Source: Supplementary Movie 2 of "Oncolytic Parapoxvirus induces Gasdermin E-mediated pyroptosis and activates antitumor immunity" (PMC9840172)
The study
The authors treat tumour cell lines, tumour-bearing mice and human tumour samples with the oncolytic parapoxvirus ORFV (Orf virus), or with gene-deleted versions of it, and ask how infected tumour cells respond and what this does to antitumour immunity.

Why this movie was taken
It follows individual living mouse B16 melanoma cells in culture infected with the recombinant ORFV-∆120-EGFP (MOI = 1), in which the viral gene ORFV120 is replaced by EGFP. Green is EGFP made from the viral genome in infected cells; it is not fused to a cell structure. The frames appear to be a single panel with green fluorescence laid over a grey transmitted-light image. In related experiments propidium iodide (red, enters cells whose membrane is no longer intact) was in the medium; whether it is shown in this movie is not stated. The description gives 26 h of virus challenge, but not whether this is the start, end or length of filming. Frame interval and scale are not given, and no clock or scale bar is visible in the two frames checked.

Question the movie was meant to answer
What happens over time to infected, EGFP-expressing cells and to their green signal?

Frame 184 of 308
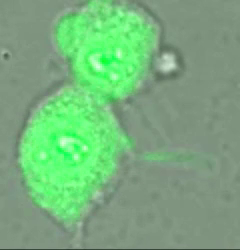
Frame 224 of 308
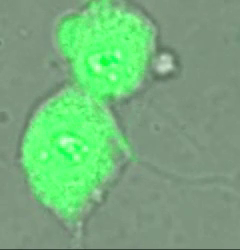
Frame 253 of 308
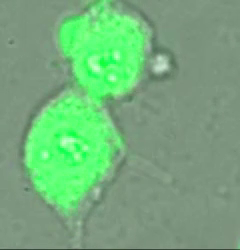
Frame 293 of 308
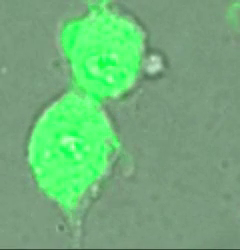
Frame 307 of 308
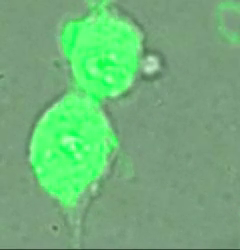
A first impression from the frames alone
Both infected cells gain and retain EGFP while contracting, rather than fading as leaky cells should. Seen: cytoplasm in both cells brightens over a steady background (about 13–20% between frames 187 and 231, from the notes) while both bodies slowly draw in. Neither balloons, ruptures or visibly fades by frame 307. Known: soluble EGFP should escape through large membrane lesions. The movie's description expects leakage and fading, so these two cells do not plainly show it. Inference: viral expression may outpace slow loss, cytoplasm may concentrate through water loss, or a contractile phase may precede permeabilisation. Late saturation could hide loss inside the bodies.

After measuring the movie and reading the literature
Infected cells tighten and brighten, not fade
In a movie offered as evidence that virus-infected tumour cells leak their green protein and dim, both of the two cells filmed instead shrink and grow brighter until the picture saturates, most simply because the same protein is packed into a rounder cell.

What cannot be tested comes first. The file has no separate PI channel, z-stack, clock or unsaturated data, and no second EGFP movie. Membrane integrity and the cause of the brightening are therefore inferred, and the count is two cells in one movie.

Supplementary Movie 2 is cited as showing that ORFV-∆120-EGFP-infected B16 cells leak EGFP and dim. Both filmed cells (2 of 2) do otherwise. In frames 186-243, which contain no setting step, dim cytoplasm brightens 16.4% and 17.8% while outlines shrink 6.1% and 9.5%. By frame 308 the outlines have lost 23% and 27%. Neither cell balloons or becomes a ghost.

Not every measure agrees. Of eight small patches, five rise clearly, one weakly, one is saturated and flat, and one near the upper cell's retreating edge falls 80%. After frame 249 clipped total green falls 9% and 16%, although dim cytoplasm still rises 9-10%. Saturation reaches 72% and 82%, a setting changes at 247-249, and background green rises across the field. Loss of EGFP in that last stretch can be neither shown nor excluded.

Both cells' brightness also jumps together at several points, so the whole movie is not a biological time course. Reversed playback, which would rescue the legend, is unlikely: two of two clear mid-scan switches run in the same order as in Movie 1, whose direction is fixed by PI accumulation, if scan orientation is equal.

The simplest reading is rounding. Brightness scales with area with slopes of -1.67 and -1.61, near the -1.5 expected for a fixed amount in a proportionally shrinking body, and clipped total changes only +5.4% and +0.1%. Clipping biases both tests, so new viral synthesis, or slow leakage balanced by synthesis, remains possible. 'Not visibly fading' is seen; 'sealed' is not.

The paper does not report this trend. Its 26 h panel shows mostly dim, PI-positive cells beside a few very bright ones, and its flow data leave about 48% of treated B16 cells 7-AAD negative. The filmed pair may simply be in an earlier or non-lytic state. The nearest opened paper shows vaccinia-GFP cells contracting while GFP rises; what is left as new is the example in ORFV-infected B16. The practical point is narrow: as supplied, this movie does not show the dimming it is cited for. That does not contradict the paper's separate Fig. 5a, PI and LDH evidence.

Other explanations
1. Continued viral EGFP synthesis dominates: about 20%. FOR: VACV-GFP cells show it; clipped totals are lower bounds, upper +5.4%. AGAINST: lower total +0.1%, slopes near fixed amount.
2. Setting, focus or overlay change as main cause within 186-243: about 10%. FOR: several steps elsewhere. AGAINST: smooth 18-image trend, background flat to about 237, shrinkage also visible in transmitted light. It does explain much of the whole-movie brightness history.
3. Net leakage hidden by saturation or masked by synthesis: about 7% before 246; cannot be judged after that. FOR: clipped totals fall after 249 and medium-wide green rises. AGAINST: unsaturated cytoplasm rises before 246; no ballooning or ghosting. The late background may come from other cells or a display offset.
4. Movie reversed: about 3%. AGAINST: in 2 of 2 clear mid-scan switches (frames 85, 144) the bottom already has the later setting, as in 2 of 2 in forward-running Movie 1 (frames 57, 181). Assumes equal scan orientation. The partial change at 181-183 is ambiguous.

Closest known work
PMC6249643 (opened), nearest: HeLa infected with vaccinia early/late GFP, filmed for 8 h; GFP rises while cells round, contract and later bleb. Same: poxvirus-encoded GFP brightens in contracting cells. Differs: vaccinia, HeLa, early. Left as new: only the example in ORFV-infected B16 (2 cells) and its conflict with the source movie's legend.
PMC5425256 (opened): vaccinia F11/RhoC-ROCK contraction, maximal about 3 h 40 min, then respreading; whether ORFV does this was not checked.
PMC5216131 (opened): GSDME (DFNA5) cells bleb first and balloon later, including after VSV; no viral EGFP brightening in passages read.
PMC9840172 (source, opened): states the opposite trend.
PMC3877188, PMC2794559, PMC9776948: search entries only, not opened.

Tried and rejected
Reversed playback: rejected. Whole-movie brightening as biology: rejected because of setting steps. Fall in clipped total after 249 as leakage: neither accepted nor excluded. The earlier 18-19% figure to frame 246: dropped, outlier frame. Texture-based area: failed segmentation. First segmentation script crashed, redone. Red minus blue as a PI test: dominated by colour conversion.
+++++
- Task objective
Leaving the pictures aside, transcribe the entire listing exactly.

- Answer space
Source: Supplementary Movie 2 of "Oncolytic Parapoxvirus induces Gasdermin E-mediated pyroptosis and activates antitumor immunity" (PMC9840172)
The study
The authors treat tumour cell lines, tumour-bearing mice and human tumour samples with the oncolytic parapoxvirus ORFV (Orf virus), or with gene-deleted versions of it, and ask how infected tumour cells respond and what this does to antitumour immunity.

Why this movie was taken
It follows individual living mouse B16 melanoma cells in culture infected with the recombinant ORFV-∆120-EGFP (MOI = 1), in which the viral gene ORFV120 is replaced by EGFP. Green is EGFP made from the viral genome in infected cells; it is not fused to a cell structure. The frames appear to be a single panel with green fluorescence laid over a grey transmitted-light image. In related experiments propidium iodide (red, enters cells whose membrane is no longer intact) was in the medium; whether it is shown in this movie is not stated. The description gives 26 h of virus challenge, but not whether this is the start, end or length of filming. Frame interval and scale are not given, and no clock or scale bar is visible in the two frames checked.

Question the movie was meant to answer
What happens over time to infected, EGFP-expressing cells and to their green signal?

Frame 184 of 308
Frame 224 of 308
Frame 253 of 308
Frame 293 of 308
Frame 307 of 308
A first impression from the frames alone
Both infected cells gain and retain EGFP while contracting, rather than fading as leaky cells should. Seen: cytoplasm in both cells brightens over a steady background (about 13–20% between frames 187 and 231, from the notes) while both bodies slowly draw in. Neither balloons, ruptures or visibly fades by frame 307. Known: soluble EGFP should escape through large membrane lesions. The movie's description expects leakage and fading, so these two cells do not plainly show it. Inference: viral expression may outpace slow loss, cytoplasm may concentrate through water loss, or a contractile phase may precede permeabilisation. Late saturation could hide loss inside the bodies.

After measuring the movie and reading the literature
Infected cells tighten and brighten, not fade
In a movie offered as evidence that virus-infected tumour cells leak their green protein and dim, both of the two cells filmed instead shrink and grow brighter until the picture saturates, most simply because the same protein is packed into a rounder cell.

What cannot be tested comes first. The file has no separate PI channel, z-stack, clock or unsaturated data, and no second EGFP movie. Membrane integrity and the cause of the brightening are therefore inferred, and the count is two cells in one movie.

Supplementary Movie 2 is cited as showing that ORFV-∆120-EGFP-infected B16 cells leak EGFP and dim. Both filmed cells (2 of 2) do otherwise. In frames 186-243, which contain no setting step, dim cytoplasm brightens 16.4% and 17.8% while outlines shrink 6.1% and 9.5%. By frame 308 the outlines have lost 23% and 27%. Neither cell balloons or becomes a ghost.

Not every measure agrees. Of eight small patches, five rise clearly, one weakly, one is saturated and flat, and one near the upper cell's retreating edge falls 80%. After frame 249 clipped total green falls 9% and 16%, although dim cytoplasm still rises 9-10%. Saturation reaches 72% and 82%, a setting changes at 247-249, and background green rises across the field. Loss of EGFP in that last stretch can be neither shown nor excluded.

Both cells' brightness also jumps together at several points, so the whole movie is not a biological time course. Reversed playback, which would rescue the legend, is unlikely: two of two clear mid-scan switches run in the same order as in Movie 1, whose direction is fixed by PI accumulation, if scan orientation is equal.

The simplest reading is rounding. Brightness scales with area with slopes of -1.67 and -1.61, near the -1.5 expected for a fixed amount in a proportionally shrinking body, and clipped total changes only +5.4% and +0.1%. Clipping biases both tests, so new viral synthesis, or slow leakage balanced by synthesis, remains possible. 'Not visibly fading' is seen; 'sealed' is not.

The paper does not report this trend. Its 26 h panel shows mostly dim, PI-positive cells beside a few very bright ones, and its flow data leave about 48% of treated B16 cells 7-AAD negative. The filmed pair may simply be in an earlier or non-lytic state. The nearest opened paper shows vaccinia-GFP cells contracting while GFP rises; what is left as new is the example in ORFV-infected B16. The practical point is narrow: as supplied, this movie does not show the dimming it is cited for. That does not contradict the paper's separate Fig. 5a, PI and LDH evidence.

Other explanations
1. Continued viral EGFP synthesis dominates: about 20%. FOR: VACV-GFP cells show it; clipped totals are lower bounds, upper +5.4%. AGAINST: lower total +0.1%, slopes near fixed amount.
2. Setting, focus or overlay change as main cause within 186-243: about 10%. FOR: several steps elsewhere. AGAINST: smooth 18-image trend, background flat to about 237, shrinkage also visible in transmitted light. It does explain much of the whole-movie brightness history.
3. Net leakage hidden by saturation or masked by synthesis: about 7% before 246; cannot be judged after that. FOR: clipped totals fall after 249 and medium-wide green rises. AGAINST: unsaturated cytoplasm rises before 246; no ballooning or ghosting. The late background may come from other cells or a display offset.
4. Movie reversed: about 3%. AGAINST: in 2 of 2 clear mid-scan switches (frames 85, 144) the bottom already has the later setting, as in 2 of 2 in forward-running Movie 1 (frames 57, 181). Assumes equal scan orientation. The partial change at 181-183 is ambiguous.

Closest known work
PMC6249643 (opened), nearest: HeLa infected with vaccinia early/late GFP, filmed for 8 h; GFP rises while cells round, contract and later bleb. Same: poxvirus-encoded GFP brightens in contracting cells. Differs: vaccinia, HeLa, early. Left as new: only the example in ORFV-infected B16 (2 cells) and its conflict with the source movie's legend.
PMC5425256 (opened): vaccinia F11/RhoC-ROCK contraction, maximal about 3 h 40 min, then respreading; whether ORFV does this was not checked.
PMC5216131 (opened): GSDME (DFNA5) cells bleb first and balloon later, including after VSV; no viral EGFP brightening in passages read.
PMC9840172 (source, opened): states the opposite trend.
PMC3877188, PMC2794559, PMC9776948: search entries only, not opened.

Tried and rejected
Reversed playback: rejected. Whole-movie brightening as biology: rejected because of setting steps. Fall in clipped total after 249 as leakage: neither accepted nor excluded. The earlier 18-19% figure to frame 246: dropped, outlier frame. Texture-based area: failed segmentation. First segmentation script crashed, redone. Red minus blue as a PI test: dominated by colour conversion.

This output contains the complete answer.